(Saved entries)
========================================================================
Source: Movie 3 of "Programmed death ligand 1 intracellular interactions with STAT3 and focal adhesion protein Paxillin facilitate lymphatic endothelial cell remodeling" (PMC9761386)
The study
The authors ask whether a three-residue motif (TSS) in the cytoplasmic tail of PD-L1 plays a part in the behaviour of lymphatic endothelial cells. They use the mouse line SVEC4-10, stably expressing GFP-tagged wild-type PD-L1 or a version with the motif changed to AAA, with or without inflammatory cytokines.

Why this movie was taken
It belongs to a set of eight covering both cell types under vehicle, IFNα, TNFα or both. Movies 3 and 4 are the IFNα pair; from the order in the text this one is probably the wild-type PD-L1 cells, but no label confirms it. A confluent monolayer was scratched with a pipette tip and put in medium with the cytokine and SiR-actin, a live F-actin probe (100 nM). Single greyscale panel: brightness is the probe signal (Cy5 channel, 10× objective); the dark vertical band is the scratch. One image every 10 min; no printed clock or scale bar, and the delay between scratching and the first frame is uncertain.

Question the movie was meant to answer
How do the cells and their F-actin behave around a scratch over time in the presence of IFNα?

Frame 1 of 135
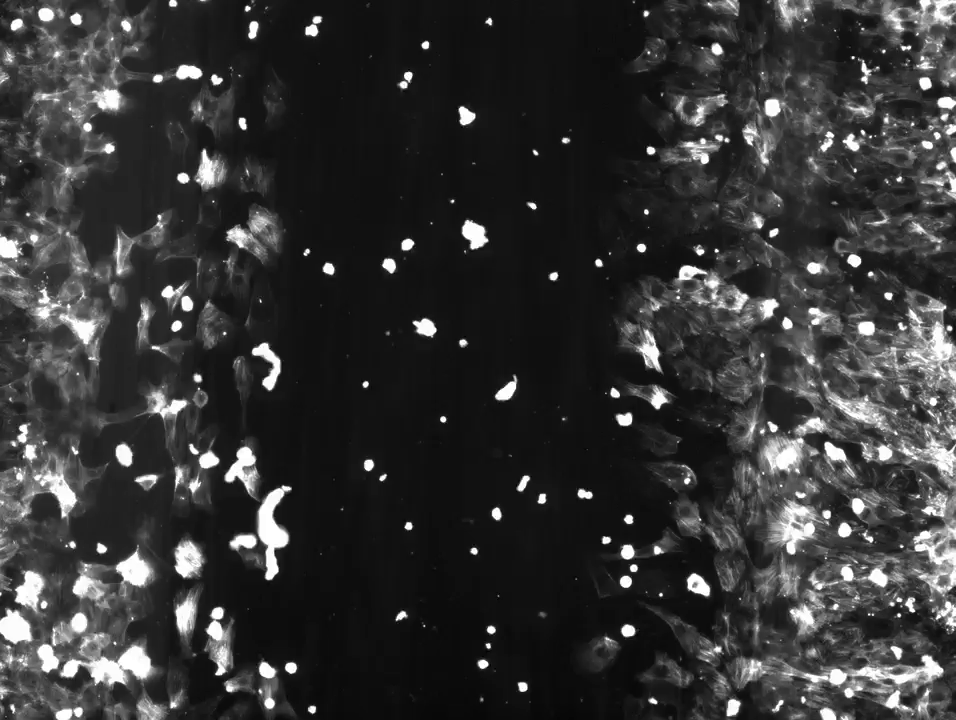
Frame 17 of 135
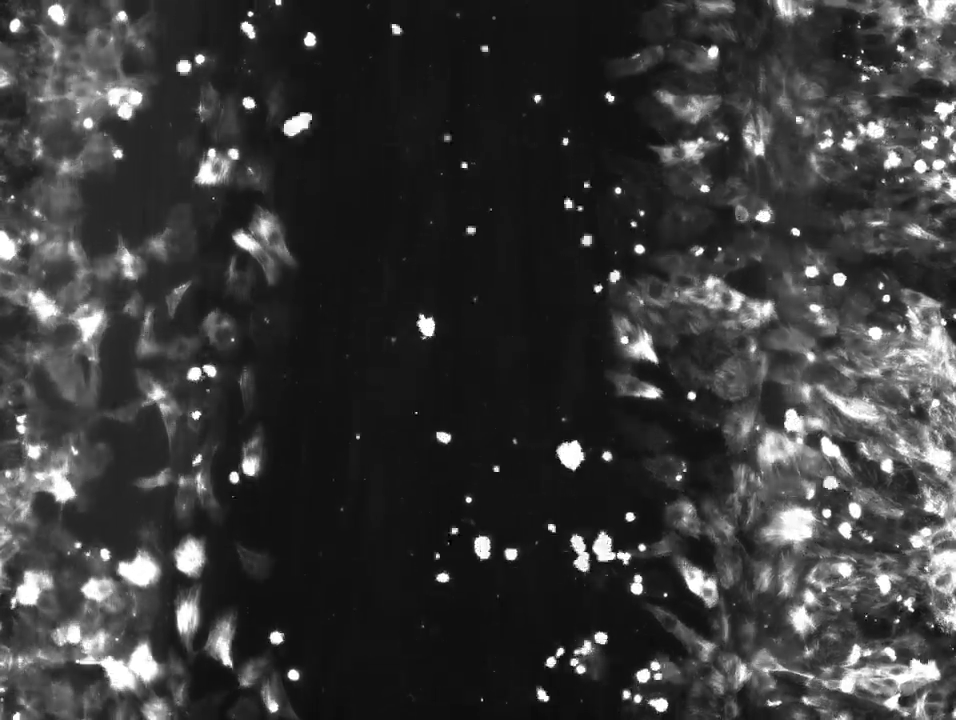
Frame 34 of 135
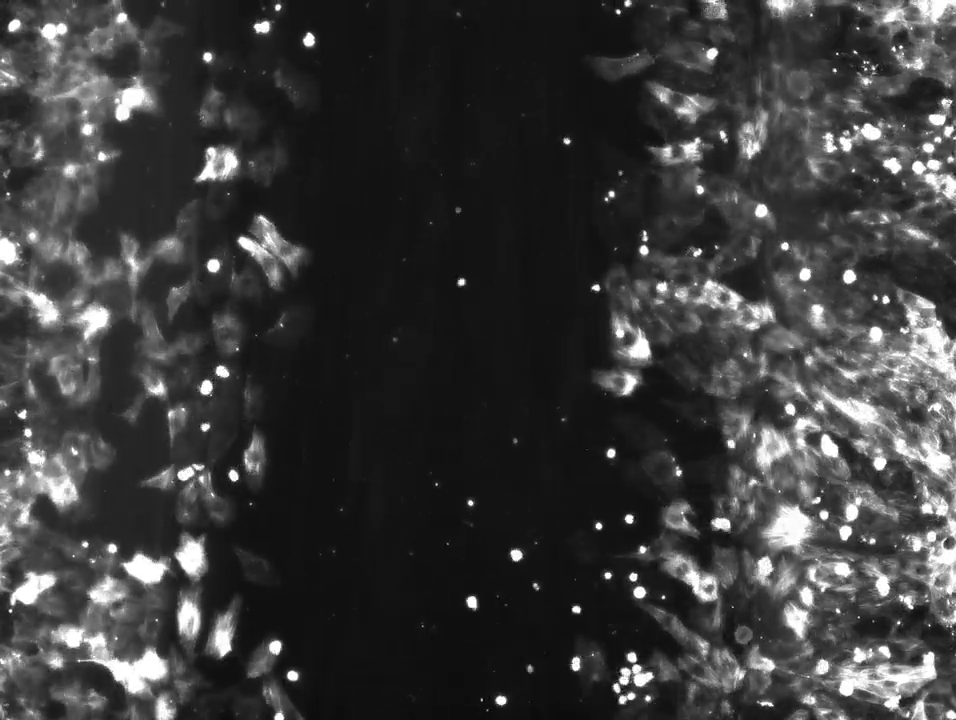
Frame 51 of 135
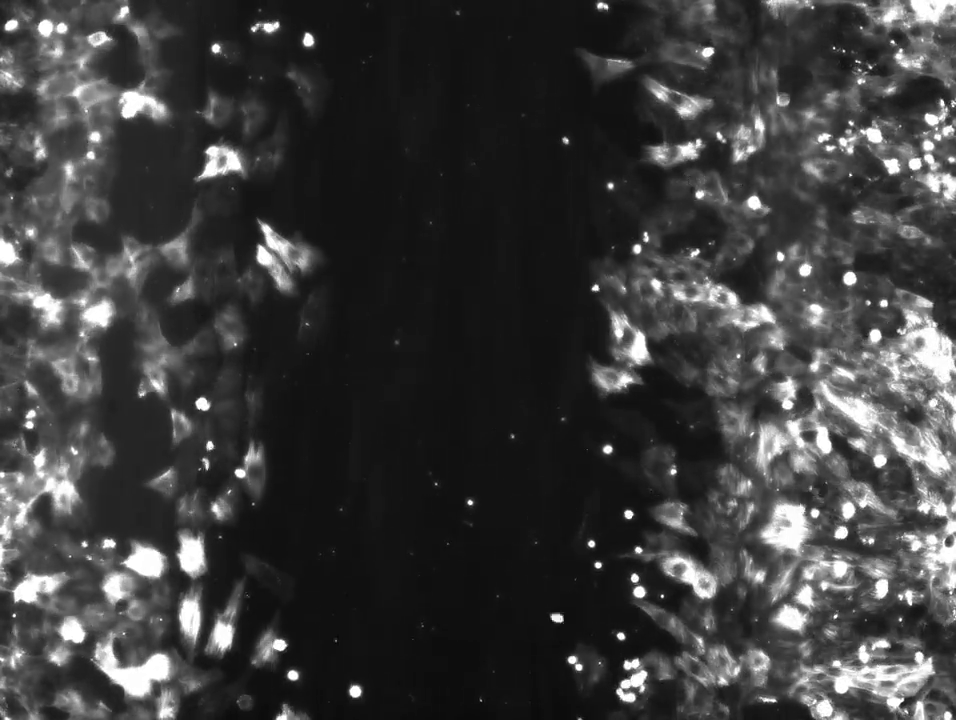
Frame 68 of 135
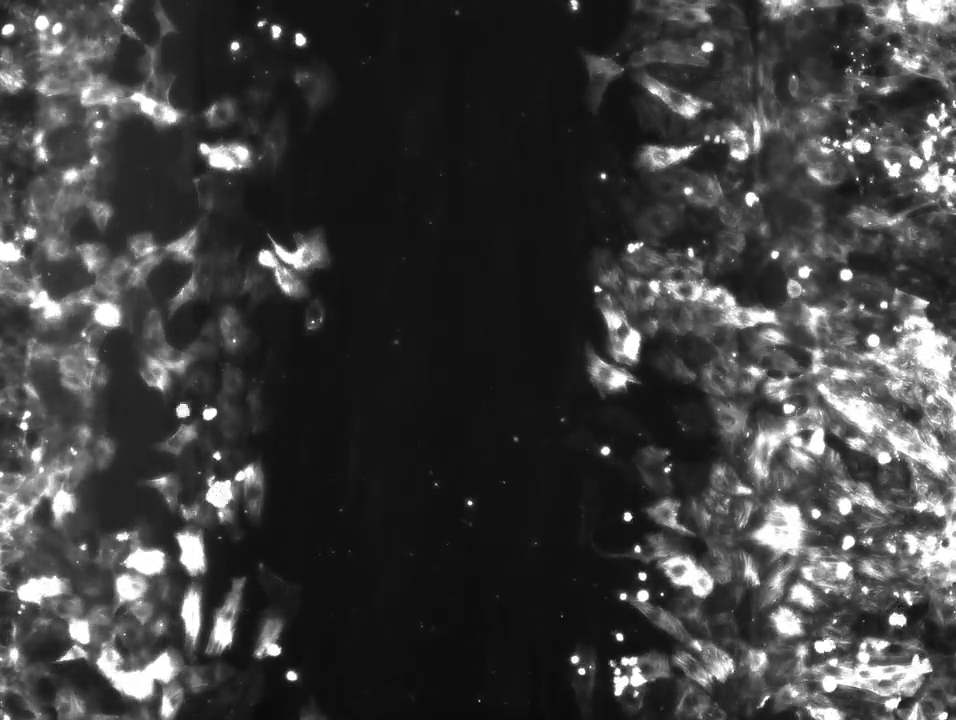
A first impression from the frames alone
A cell's high or low F-actin signal appears to pass through mitosis to both daughters. Seen: the very bright cell that rounded low on the right margin by frame 4 gave two bright daughters, still bright at 135. The actin-rich cell that rounded around frame 81 also gave two bright lobes. Faint mothers in the bay (rounded around 73 and 96) and below the V (around 68) lit up only while round, and their daughters spread out faint again. One partial counterexample: the moderately bright elongated cell that rounded around frame 104 gave rather faint daughters. Inference: cortical F-actin is rebuilt at each division, so matching levels before and after suggest a lasting cell state. Candidates are PD-L1-GFP dose, contractile programme, ploidy, cell thickness or probe efflux. If it follows PD-L1 level, it would bear on the paper's question within a single field.

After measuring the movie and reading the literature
Bright cells divide into bright daughters, faint into faint
When these lymphatic-vessel cells divide, in all eight families measured in this movie the two daughters kept roughly the mother's high or low actin-dye signal (62-90 % of it), which simple sharing of the mother's contents may largely explain and which does not show a remembered cell state.

The cause cannot be tested here: only Cy5 was recorded, without PD-L1-GFP, phalloidin or an efflux blocker. What is seen is narrower.

The monolayer is a mosaic of cells with very different SiR-actin signal. In 8 of 8 measurable families in this movie, daughters kept the mother's rank, at 0.62-0.90 of her level. Sisters are more alike than shuffled daughters (|log2| 0.24 against 1.43, p 0.0005), and local brightness does not account for it (partial r 0.97). These are hand-placed, unblinded regions over a wide range, so r = 0.99 flatters the link. The reader's counterexample at frame 104 has daughters at 0.90 by mean. The showpiece, the low right pair, has no 'before': its mother is contracted and saturated in frame 1.

Movies 1, 2 and 4 repeat the trend loosely: r 0.85, daughters 0.34-0.80 of the mother, sisters up to 2.6-fold apart. In Movie 1 alone sister likeness misses significance (p 0.065). Movie 7 had one division, not measured. The trend is not specific to IFNα, nor, by presumed labelling, to wild-type PD-L1.

The first reader argued that cortical actin is rebuilt at mitosis, so matching levels suggest a lasting state. That step does not follow. Sharing one labelled pool between two half-sized areas restores the mean automatically. The total signal was about conserved in 5 of 9 scorable families (0.84-1.14). It was not in the other 4, which lost 26-49 %. Sharing is therefore the simplest main account, at about 50 %, but not a complete one. All 16 families were dimmer after division, so no return to a set point is seen within the few hours measured.

Other readings stay open. A lasting level is hinted at by the low right lobes brightening together for some 15 h, though that region saturates and may take in neighbours. Inherited differences in dye uptake or efflux fit equally: verapamil prolongs SiR-actin retention in another cell type. Sisters also share a place, and neighbouring tissue is itself correlated.

The paper text read, Figs 2 and 3 and the supplementary legends contain no lineage or cell-to-cell F-actin analysis; the supplementary images could not be displayed. Sister and mother-daughter likeness, with partition as one cause, is established for transcription reporters (PMC6418128). What remains is a new readout of a known kind. A practical caution, inferred: bright and faint patches may partly be families, so cells in one field may not be independent samples.

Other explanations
1. Cell-intrinsic state (PD-L1-GFP dose, contractile programme, ploidy) that re-sets F-actin after division. For: the order survives even where the total is lost (E20); the low right pair kept gaining (box sum 200k at frame 22, 470k at 135), so content is added. Against: up to 31 % of that pair's counted area is saturated, the box can include neighbours, tissue also brightens, and sisters share a niche. Every daughter pair is dimmer than its mother at 2-5 h, so no return to a set point is shown. About 18 %.
2. Inherited difference in probe uptake or efflux (dye, not actin). For: faint mothers stay below the bright, saturating ones even when round (129-135), so the difference is cell-wide. Untested; can coexist with sharing. About 17 %.
3. Shared location, thickness or focus. For: very faint families lie at the margin or bay; points 25 px apart correlate at r about 0.4, and an undivided spot with itself at 0.72-0.79. Against: partial r 0.97; E81 is 188 in surroundings of 34. Sister likeness cannot be fully separated from shared place. About 10 %.
4. Selection and hand-placed ROIs. Inflates r; the looser other movies (0.85; Movie 1 sisters p 0.065) suggest the true link is weaker than 0.99. About 5 %.

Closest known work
PMC6418128 (passages opened), nearest: in mouse ES cells reporter levels are highly correlated in sisters right after division, explained there by partitioning of reporter molecules, and mean transcriptional activity passes from mother to daughter; it warns that inherited and microenvironmental factors may be indistinguishable. Same: sister and mother-daughter likeness and the partition account. Differs: transcription reporters, about 50 sister pairs per line, not F-actin.
PMC6637207 (passage opened): SiR-actin in mesenchymal stem cells; verapamil prolongs probe retention, high doses may reorganise actin. No lineage result in the passage returned.
PMC7932692 and PMC12684325: abstracts only (bacterial sister divergence; current actin probes alter dynamics).
What is left as new: only the readout (SiR-actin level across 8 families of lymphatic endothelial cells). No paper measuring this was found in 9 searches, which is limited.

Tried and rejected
- Exact halving: my first three families fitted; extending to nine gave 5 for, 4 against, so the probability was lowered from 65 to 50 %.
- Location as sole cause: disfavoured by ring controls, not excluded.
- Automatic detection: mostly debris; divisions confirmed by eye.
- Bleaching, drift, display jumps: none seen.
- E104 as counterexample: 0.90 by mean, total 0.69-0.94.
- V-cell mitotic value (2) was a misplaced ROI, ignored. E71 total contaminated.
- E55, E97, E105, E23, E103 and several other-movie events (1#4, 1#5, 1#12, 1#14, 1#18, 2#13, 2#14, 2#16, 4#26) had daughters too ambiguous or faint to score, which may bias the sample.
========================================================================
**What you need to do:** Return only the lines running from the top of the data to the line that holds "Frame 68 of 135". Include both of those lines, but skip the pictures.

**Answer to this task:**
Source: Movie 3 of "Programmed death ligand 1 intracellular interactions with STAT3 and focal adhesion protein Paxillin facilitate lymphatic endothelial cell remodeling" (PMC9761386)
The study
The authors ask whether a three-residue motif (TSS) in the cytoplasmic tail of PD-L1 plays a part in the behaviour of lymphatic endothelial cells. They use the mouse line SVEC4-10, stably expressing GFP-tagged wild-type PD-L1 or a version with the motif changed to AAA, with or without inflammatory cytokines.

Why this movie was taken
It belongs to a set of eight covering both cell types under vehicle, IFNα, TNFα or both. Movies 3 and 4 are the IFNα pair; from the order in the text this one is probably the wild-type PD-L1 cells, but no label confirms it. A confluent monolayer was scratched with a pipette tip and put in medium with the cytokine and SiR-actin, a live F-actin probe (100 nM). Single greyscale panel: brightness is the probe signal (Cy5 channel, 10× objective); the dark vertical band is the scratch. One image every 10 min; no printed clock or scale bar, and the delay between scratching and the first frame is uncertain.

Question the movie was meant to answer
How do the cells and their F-actin behave around a scratch over time in the presence of IFNα?

Frame 1 of 135
Frame 17 of 135
Frame 34 of 135
Frame 51 of 135
Frame 68 of 135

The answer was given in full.